▸ **Records provided**:
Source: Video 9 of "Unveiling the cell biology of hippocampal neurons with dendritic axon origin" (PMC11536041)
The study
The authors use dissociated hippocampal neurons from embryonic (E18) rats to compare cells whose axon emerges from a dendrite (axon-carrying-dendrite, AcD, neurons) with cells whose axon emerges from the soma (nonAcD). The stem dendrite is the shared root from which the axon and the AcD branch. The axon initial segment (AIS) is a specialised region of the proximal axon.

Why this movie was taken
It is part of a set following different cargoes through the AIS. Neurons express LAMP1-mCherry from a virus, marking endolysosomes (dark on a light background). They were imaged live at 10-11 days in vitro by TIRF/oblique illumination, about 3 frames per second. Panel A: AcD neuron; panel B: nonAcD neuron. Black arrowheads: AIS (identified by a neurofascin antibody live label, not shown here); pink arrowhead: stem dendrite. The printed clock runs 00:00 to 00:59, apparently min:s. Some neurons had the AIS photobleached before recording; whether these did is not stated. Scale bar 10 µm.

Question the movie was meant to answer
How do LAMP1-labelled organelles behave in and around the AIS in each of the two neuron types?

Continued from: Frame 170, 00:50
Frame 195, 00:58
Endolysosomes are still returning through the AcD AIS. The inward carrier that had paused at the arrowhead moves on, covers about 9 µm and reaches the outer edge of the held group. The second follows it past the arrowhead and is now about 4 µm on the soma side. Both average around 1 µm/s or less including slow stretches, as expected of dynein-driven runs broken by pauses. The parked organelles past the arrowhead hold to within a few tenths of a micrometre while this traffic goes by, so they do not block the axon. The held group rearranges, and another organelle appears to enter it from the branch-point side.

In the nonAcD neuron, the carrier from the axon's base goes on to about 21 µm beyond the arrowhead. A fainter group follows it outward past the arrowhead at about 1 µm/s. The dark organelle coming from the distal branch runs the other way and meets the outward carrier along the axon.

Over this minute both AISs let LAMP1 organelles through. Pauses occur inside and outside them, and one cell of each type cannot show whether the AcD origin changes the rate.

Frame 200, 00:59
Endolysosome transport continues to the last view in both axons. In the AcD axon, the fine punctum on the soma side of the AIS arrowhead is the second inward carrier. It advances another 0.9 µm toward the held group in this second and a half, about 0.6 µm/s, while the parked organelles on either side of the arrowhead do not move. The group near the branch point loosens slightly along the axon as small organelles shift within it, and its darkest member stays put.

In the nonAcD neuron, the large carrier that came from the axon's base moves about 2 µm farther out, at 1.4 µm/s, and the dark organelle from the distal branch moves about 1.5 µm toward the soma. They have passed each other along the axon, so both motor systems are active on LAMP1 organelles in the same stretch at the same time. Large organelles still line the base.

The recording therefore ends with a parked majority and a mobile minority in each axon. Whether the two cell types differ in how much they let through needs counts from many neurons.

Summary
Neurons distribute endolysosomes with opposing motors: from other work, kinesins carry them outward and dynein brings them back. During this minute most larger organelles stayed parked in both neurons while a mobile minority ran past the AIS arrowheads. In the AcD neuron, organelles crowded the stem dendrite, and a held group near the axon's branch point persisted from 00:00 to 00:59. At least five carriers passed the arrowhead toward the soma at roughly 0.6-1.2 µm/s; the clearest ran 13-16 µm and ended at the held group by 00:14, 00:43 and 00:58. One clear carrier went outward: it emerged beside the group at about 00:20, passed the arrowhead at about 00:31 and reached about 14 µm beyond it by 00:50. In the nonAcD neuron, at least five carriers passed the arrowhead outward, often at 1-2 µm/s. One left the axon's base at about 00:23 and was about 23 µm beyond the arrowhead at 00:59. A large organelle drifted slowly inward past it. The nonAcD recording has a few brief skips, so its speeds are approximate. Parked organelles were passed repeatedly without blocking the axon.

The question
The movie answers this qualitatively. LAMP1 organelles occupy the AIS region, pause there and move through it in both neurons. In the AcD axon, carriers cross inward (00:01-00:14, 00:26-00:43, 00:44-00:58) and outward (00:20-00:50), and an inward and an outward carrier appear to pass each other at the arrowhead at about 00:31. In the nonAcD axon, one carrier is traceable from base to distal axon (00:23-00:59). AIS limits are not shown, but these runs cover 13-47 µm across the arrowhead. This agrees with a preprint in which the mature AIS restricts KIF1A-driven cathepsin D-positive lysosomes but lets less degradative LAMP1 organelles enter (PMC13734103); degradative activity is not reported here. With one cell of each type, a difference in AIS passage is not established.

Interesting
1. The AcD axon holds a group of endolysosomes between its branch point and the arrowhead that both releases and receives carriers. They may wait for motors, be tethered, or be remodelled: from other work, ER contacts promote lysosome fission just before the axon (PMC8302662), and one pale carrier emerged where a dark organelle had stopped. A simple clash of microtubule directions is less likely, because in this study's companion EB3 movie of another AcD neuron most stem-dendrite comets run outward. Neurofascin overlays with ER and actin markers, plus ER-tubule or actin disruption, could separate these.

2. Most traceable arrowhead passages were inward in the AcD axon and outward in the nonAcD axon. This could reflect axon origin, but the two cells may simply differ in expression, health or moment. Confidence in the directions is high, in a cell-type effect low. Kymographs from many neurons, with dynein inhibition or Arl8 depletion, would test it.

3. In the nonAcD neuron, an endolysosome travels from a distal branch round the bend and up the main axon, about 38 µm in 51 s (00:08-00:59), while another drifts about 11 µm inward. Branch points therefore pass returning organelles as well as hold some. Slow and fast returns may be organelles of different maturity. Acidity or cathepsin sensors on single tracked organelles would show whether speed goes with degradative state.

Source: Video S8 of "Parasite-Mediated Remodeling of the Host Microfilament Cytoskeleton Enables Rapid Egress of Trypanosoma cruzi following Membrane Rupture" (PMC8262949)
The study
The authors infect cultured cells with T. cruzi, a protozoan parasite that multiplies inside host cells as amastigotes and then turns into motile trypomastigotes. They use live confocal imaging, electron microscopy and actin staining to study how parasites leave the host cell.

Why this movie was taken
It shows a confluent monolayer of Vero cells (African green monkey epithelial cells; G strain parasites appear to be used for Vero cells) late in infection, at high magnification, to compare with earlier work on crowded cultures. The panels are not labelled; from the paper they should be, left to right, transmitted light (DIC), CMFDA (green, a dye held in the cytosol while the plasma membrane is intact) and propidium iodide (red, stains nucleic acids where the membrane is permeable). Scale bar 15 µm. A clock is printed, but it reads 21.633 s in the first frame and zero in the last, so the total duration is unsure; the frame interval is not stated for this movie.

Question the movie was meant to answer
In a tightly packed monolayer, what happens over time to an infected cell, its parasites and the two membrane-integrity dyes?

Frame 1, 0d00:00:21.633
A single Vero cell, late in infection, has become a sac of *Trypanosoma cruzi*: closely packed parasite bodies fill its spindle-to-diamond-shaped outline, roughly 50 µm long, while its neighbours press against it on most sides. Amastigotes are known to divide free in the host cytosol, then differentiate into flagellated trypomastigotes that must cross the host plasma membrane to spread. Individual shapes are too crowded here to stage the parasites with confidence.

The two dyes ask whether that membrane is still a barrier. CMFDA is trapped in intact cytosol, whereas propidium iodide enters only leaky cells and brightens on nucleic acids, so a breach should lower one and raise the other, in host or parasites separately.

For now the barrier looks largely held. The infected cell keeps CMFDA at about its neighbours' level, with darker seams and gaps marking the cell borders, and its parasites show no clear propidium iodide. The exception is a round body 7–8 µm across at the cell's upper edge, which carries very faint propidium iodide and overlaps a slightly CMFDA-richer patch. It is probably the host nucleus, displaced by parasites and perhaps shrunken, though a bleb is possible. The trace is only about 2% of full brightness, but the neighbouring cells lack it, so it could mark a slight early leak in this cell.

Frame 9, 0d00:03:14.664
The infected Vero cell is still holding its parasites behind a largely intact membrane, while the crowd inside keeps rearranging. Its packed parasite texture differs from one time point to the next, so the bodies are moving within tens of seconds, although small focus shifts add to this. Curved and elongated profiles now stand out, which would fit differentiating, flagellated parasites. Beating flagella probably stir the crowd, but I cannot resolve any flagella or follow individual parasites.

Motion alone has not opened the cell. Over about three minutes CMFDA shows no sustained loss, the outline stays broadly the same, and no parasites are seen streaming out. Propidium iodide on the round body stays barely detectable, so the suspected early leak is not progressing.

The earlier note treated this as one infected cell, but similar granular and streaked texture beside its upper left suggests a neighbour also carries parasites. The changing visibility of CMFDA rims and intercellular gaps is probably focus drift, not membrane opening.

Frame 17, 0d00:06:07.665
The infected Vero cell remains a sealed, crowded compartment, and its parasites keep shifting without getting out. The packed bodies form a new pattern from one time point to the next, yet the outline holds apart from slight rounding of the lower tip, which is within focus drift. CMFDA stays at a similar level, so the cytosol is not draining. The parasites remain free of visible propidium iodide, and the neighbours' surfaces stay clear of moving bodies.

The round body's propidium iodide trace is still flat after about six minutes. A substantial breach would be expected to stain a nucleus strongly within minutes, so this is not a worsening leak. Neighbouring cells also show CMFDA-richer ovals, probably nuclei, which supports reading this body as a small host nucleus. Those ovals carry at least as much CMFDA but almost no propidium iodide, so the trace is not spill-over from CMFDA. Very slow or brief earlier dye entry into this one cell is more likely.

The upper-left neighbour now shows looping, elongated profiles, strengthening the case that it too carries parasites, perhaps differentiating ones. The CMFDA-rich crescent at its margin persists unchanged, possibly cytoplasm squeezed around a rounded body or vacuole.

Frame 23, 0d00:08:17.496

▸ **Your goal**:
Using the listing, collect all lines in which the string "hippocampal" is found.

▸ **Exercise answer**:
Source: Video 9 of "Unveiling the cell biology of hippocampal neurons with dendritic axon origin" (PMC11536041)
The authors use dissociated hippocampal neurons from embryonic (E18) rats to compare cells whose axon emerges from a dendrite (axon-carrying-dendrite, AcD, neurons) with cells whose axon emerges from the soma (nonAcD). The stem dendrite is the shared root from which the axon and the AcD branch. The axon initial segment (AIS) is a specialised region of the proximal axon.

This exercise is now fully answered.